* Required action:
Search the records for "activation". Copy every line where it appears.

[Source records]

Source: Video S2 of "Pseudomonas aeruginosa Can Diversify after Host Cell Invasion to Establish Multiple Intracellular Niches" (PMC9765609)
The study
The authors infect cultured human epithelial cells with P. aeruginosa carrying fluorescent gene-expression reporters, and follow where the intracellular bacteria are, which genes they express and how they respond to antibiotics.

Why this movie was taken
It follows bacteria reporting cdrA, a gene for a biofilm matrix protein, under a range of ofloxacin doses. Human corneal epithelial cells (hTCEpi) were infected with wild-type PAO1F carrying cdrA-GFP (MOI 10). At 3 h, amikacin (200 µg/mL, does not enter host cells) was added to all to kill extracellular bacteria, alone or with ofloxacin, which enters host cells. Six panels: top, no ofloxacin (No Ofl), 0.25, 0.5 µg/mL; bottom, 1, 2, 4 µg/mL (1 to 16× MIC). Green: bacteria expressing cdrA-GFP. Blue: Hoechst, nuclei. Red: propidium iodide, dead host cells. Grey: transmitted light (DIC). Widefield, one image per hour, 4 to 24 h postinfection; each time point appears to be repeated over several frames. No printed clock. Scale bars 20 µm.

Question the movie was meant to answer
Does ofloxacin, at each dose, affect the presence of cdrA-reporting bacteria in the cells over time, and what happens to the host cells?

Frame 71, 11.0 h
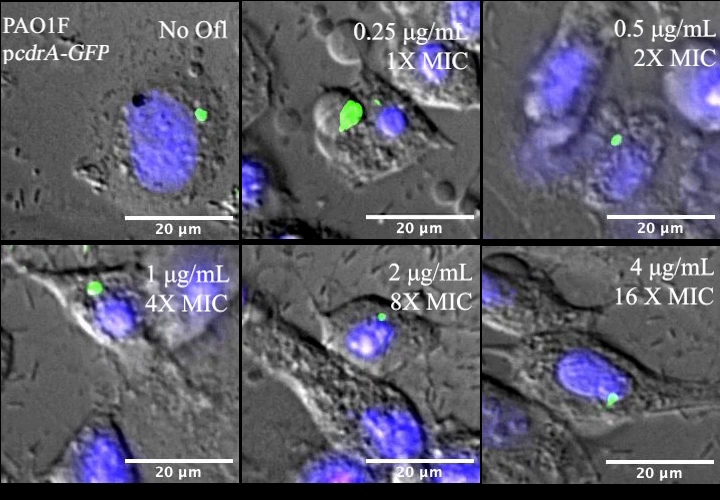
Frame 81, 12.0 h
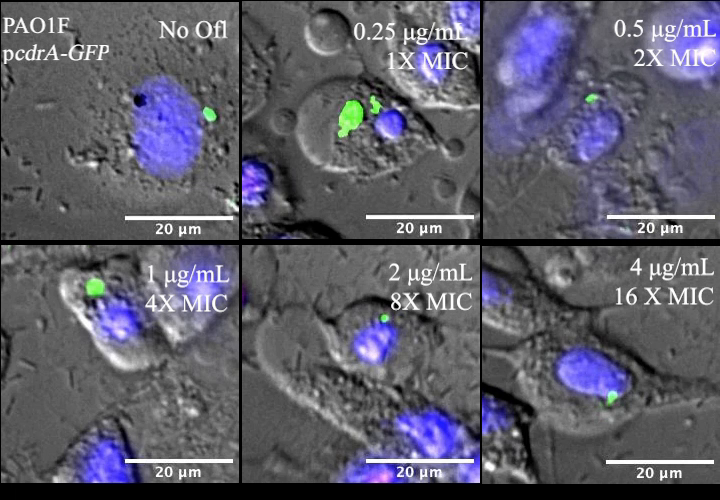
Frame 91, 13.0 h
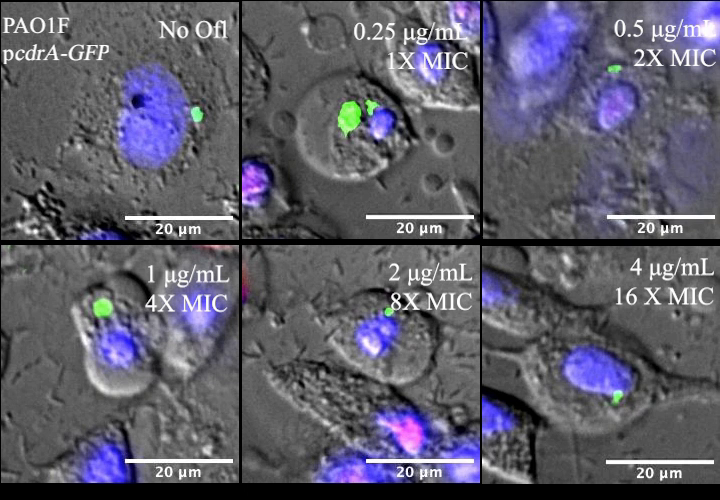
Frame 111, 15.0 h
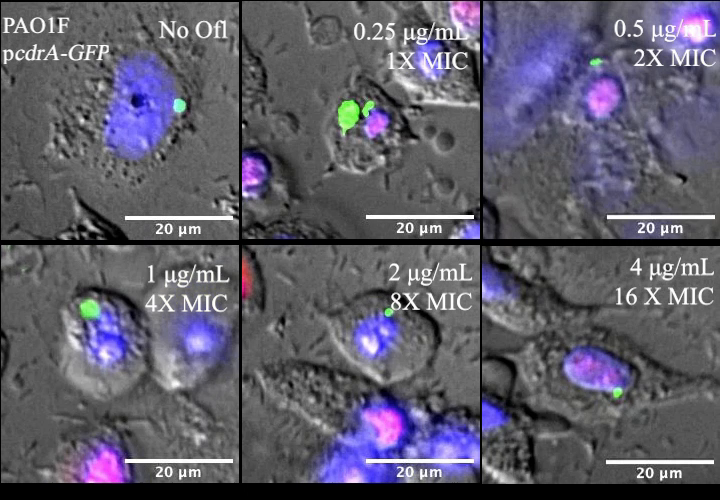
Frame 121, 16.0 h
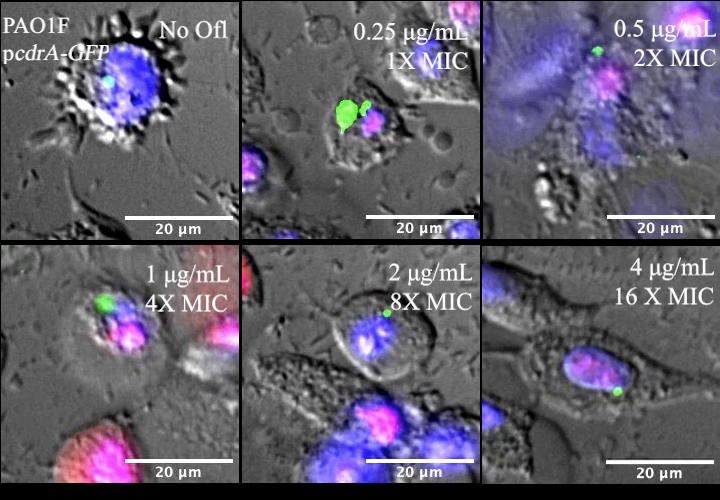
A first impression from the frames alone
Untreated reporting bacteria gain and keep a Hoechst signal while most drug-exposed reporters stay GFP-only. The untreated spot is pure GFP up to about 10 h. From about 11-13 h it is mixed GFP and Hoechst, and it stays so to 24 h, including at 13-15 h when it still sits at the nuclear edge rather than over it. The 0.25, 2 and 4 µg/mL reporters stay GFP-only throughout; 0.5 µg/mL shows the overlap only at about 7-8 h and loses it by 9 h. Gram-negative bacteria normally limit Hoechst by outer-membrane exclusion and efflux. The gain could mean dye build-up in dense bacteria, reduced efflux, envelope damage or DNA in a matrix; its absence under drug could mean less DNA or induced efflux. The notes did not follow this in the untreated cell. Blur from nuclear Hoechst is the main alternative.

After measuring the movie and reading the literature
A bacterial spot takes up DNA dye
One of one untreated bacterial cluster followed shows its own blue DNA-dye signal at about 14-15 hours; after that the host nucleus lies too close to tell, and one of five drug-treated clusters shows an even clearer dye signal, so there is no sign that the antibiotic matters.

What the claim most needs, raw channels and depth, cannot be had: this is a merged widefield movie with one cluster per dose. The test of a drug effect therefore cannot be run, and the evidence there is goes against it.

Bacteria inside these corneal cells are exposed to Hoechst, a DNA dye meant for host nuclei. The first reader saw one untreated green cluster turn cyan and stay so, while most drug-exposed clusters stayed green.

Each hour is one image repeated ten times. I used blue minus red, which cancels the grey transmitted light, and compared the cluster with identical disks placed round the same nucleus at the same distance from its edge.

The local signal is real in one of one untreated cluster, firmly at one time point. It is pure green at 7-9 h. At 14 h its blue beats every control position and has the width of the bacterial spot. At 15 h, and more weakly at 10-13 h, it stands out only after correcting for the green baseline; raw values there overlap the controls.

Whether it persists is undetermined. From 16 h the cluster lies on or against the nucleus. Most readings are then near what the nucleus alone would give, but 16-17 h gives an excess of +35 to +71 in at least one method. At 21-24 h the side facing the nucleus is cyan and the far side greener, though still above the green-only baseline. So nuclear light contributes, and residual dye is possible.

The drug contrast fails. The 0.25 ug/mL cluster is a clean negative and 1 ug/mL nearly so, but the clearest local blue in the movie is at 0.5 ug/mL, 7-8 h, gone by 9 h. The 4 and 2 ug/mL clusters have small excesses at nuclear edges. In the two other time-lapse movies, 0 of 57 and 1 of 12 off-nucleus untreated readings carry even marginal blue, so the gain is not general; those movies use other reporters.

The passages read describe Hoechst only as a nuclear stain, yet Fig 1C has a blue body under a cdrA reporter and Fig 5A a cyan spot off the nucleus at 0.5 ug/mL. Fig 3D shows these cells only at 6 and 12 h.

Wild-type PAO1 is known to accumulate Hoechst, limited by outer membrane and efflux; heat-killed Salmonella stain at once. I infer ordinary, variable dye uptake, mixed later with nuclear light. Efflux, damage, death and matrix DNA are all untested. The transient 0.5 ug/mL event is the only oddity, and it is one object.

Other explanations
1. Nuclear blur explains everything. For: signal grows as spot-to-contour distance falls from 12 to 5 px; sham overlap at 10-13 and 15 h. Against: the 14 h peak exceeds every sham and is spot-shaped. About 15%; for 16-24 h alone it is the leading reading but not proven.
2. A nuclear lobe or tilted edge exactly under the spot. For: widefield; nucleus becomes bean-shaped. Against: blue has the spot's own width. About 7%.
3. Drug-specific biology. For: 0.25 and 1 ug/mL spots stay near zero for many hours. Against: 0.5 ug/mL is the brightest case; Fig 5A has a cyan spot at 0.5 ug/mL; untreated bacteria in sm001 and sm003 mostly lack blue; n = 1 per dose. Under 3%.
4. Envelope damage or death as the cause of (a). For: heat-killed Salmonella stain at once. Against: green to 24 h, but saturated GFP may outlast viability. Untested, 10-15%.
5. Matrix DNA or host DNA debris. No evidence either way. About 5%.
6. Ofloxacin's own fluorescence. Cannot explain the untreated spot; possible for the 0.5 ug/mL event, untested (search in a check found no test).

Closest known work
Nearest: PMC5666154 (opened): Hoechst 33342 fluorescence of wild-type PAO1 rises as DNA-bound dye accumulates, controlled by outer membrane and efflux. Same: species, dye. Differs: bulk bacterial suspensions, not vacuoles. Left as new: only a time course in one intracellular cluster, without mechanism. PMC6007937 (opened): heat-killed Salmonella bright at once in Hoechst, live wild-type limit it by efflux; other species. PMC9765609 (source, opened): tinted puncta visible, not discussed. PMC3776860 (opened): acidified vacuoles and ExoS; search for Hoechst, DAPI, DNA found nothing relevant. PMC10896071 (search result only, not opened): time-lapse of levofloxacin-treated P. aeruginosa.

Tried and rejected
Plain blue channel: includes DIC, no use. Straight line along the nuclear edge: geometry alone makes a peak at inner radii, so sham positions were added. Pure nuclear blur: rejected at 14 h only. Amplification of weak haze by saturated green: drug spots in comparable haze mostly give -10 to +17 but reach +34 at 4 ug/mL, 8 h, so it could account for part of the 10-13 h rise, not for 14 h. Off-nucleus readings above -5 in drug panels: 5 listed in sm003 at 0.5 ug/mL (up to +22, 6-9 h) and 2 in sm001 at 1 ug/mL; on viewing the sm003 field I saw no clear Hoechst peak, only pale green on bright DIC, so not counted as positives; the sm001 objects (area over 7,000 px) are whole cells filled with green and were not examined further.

---

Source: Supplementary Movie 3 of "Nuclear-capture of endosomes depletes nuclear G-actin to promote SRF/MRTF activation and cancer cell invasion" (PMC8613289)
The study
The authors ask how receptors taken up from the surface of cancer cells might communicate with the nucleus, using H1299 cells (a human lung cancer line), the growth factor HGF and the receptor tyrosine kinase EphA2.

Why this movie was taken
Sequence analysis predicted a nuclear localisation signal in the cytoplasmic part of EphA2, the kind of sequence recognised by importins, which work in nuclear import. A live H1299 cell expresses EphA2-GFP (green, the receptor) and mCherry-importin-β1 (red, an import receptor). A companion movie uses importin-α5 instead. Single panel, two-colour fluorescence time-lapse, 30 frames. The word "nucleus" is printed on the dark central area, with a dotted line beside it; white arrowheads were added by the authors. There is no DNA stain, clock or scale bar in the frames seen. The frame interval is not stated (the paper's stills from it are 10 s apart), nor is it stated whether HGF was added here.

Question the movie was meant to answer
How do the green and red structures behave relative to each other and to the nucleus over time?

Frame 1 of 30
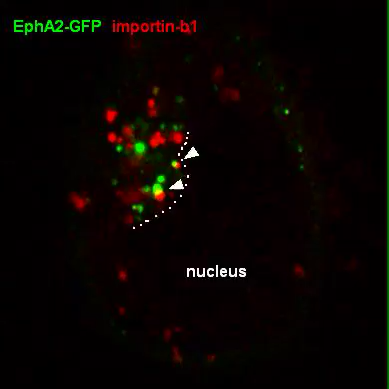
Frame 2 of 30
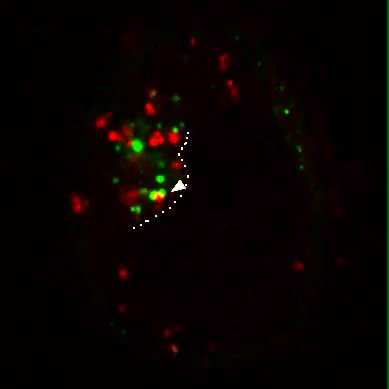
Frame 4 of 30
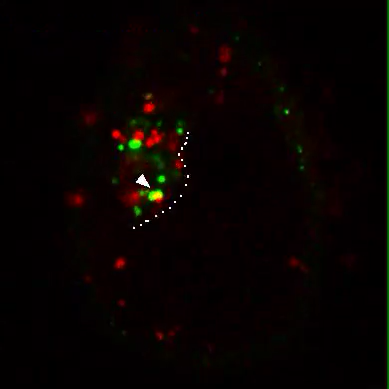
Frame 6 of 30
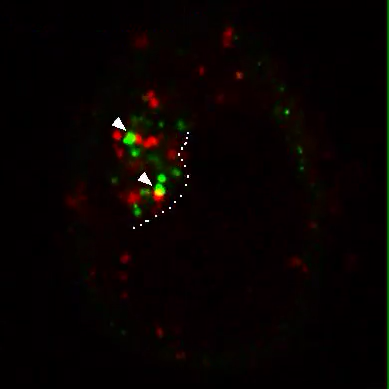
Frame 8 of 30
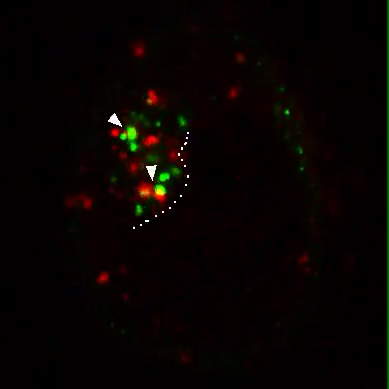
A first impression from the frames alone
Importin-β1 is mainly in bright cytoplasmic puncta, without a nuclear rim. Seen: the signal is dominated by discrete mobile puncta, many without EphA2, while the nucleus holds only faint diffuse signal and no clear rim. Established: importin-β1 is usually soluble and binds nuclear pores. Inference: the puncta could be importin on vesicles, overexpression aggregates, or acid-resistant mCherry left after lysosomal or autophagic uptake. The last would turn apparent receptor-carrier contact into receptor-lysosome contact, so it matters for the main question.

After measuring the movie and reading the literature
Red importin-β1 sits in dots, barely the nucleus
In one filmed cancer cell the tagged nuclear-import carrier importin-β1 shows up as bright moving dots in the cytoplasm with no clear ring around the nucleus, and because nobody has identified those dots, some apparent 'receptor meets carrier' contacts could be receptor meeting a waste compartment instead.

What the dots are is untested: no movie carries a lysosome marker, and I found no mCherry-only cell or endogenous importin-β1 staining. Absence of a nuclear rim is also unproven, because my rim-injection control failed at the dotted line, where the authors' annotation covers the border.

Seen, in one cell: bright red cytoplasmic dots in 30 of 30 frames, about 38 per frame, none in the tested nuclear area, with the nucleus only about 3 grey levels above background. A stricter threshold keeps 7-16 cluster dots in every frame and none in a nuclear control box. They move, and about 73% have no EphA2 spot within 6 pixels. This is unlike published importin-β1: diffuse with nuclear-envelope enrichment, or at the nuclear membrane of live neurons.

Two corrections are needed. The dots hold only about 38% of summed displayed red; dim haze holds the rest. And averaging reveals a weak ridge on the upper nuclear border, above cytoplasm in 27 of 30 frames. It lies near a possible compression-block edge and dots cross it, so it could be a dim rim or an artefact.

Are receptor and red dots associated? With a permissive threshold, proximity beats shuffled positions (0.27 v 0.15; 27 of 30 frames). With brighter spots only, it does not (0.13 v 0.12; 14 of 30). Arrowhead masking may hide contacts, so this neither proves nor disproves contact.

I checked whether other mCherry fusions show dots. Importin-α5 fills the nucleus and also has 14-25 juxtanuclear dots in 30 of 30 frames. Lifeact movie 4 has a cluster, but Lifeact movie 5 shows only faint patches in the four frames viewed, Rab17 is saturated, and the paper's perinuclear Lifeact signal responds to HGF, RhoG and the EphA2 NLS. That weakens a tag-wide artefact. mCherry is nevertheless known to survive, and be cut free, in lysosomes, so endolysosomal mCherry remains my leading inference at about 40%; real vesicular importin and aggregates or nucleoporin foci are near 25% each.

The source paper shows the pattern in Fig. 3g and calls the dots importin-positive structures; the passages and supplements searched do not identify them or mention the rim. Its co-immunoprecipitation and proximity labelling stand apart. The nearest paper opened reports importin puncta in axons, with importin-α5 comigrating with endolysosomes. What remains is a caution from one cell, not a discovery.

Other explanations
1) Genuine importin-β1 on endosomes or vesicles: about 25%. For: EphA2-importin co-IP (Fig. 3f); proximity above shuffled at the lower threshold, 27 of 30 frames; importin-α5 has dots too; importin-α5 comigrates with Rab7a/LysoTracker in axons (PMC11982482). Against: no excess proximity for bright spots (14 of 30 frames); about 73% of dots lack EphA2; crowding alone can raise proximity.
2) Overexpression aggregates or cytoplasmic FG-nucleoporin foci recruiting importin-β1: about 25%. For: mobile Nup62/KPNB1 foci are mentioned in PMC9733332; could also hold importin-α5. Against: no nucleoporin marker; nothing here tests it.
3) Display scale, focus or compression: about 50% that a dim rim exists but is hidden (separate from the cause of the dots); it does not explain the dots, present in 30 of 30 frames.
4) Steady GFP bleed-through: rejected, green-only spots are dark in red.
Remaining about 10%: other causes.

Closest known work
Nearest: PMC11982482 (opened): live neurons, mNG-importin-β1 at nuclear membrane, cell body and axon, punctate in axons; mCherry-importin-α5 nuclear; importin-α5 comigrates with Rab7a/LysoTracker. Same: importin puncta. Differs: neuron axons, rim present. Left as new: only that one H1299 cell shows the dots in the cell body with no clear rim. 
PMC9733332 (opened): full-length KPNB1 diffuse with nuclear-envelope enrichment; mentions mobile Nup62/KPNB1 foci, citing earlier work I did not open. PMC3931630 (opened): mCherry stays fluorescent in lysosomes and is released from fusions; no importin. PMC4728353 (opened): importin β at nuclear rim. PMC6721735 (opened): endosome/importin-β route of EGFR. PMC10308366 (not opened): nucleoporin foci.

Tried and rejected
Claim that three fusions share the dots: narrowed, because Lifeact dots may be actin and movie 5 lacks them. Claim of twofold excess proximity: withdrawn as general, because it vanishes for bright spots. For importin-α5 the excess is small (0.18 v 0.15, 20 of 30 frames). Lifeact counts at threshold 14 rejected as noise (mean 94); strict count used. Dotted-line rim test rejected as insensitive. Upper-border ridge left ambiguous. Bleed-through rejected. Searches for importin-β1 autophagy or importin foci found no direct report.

* * *

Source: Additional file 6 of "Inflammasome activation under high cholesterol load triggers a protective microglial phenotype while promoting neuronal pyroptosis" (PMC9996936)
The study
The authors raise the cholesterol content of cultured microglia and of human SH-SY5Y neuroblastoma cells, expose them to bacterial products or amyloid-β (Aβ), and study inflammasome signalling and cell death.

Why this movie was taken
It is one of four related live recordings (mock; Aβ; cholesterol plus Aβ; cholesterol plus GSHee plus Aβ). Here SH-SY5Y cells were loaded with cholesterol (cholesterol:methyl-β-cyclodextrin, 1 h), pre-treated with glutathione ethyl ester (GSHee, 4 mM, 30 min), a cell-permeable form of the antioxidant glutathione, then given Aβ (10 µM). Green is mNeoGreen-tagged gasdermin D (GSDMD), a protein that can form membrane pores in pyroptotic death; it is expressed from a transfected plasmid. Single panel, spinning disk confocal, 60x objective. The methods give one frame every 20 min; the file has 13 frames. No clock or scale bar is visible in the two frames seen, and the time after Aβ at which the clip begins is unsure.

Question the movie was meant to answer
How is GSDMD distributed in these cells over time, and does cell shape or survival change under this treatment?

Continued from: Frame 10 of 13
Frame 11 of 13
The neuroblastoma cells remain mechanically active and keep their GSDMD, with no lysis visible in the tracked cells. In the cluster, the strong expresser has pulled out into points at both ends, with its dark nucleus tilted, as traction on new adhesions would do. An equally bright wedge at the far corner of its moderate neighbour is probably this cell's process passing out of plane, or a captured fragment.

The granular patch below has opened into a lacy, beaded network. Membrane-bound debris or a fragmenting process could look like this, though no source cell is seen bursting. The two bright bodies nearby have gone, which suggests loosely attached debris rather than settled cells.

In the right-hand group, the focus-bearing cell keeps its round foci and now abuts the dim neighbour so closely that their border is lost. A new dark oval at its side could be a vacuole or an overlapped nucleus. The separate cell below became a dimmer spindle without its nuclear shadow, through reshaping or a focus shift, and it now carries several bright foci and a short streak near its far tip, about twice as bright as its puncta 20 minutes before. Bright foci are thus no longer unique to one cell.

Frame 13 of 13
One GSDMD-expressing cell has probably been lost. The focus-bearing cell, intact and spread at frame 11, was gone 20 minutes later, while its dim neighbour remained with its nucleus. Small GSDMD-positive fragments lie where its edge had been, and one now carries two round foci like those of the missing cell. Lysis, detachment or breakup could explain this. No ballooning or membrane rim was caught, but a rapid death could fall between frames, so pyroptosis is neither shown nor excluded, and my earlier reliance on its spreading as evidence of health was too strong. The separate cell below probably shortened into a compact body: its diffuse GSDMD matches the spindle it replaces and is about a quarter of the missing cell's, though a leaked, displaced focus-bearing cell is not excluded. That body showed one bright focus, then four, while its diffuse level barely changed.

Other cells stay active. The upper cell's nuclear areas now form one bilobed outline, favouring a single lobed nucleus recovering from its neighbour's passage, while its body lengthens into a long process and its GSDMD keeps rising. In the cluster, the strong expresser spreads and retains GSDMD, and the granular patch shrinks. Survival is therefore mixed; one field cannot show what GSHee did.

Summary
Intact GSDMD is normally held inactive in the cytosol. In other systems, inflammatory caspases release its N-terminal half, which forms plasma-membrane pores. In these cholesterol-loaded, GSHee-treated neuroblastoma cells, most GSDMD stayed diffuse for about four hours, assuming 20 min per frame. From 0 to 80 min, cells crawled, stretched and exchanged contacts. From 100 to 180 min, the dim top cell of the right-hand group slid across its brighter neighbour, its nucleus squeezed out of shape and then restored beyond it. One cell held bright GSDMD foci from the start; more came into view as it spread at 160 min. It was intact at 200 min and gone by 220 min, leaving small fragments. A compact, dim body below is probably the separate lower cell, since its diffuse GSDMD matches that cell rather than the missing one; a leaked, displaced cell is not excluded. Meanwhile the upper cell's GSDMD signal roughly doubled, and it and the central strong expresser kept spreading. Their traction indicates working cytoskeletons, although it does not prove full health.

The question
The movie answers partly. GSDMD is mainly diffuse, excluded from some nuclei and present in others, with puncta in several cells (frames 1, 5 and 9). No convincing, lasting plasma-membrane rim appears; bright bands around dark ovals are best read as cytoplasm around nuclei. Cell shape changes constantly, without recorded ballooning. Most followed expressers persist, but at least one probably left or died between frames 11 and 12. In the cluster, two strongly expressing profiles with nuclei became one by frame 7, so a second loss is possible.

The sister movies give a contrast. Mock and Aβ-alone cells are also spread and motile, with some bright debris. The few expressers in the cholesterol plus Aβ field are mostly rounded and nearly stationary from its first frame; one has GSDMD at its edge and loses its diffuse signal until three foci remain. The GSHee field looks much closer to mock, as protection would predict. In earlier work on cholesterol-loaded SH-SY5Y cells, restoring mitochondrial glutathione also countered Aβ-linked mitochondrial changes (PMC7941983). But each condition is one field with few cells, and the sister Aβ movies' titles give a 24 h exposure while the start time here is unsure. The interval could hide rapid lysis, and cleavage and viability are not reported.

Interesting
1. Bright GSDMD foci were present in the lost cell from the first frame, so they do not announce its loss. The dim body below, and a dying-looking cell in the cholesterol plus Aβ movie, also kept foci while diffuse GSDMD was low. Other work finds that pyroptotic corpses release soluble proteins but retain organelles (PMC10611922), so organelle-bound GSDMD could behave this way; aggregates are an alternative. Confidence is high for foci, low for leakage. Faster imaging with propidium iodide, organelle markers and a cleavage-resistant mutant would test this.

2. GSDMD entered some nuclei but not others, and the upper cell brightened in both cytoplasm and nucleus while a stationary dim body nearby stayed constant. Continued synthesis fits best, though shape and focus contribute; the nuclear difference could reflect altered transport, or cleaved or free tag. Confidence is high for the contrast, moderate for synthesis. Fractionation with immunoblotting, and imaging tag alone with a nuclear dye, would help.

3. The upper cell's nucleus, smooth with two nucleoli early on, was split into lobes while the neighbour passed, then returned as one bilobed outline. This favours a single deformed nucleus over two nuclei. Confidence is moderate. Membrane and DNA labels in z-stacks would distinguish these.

* Task output:
Source: Supplementary Movie 3 of "Nuclear-capture of endosomes depletes nuclear G-actin to promote SRF/MRTF activation and cancer cell invasion" (PMC8613289)
Source: Additional file 6 of "Inflammasome activation under high cholesterol load triggers a protective microglial phenotype while promoting neuronal pyroptosis" (PMC9996936)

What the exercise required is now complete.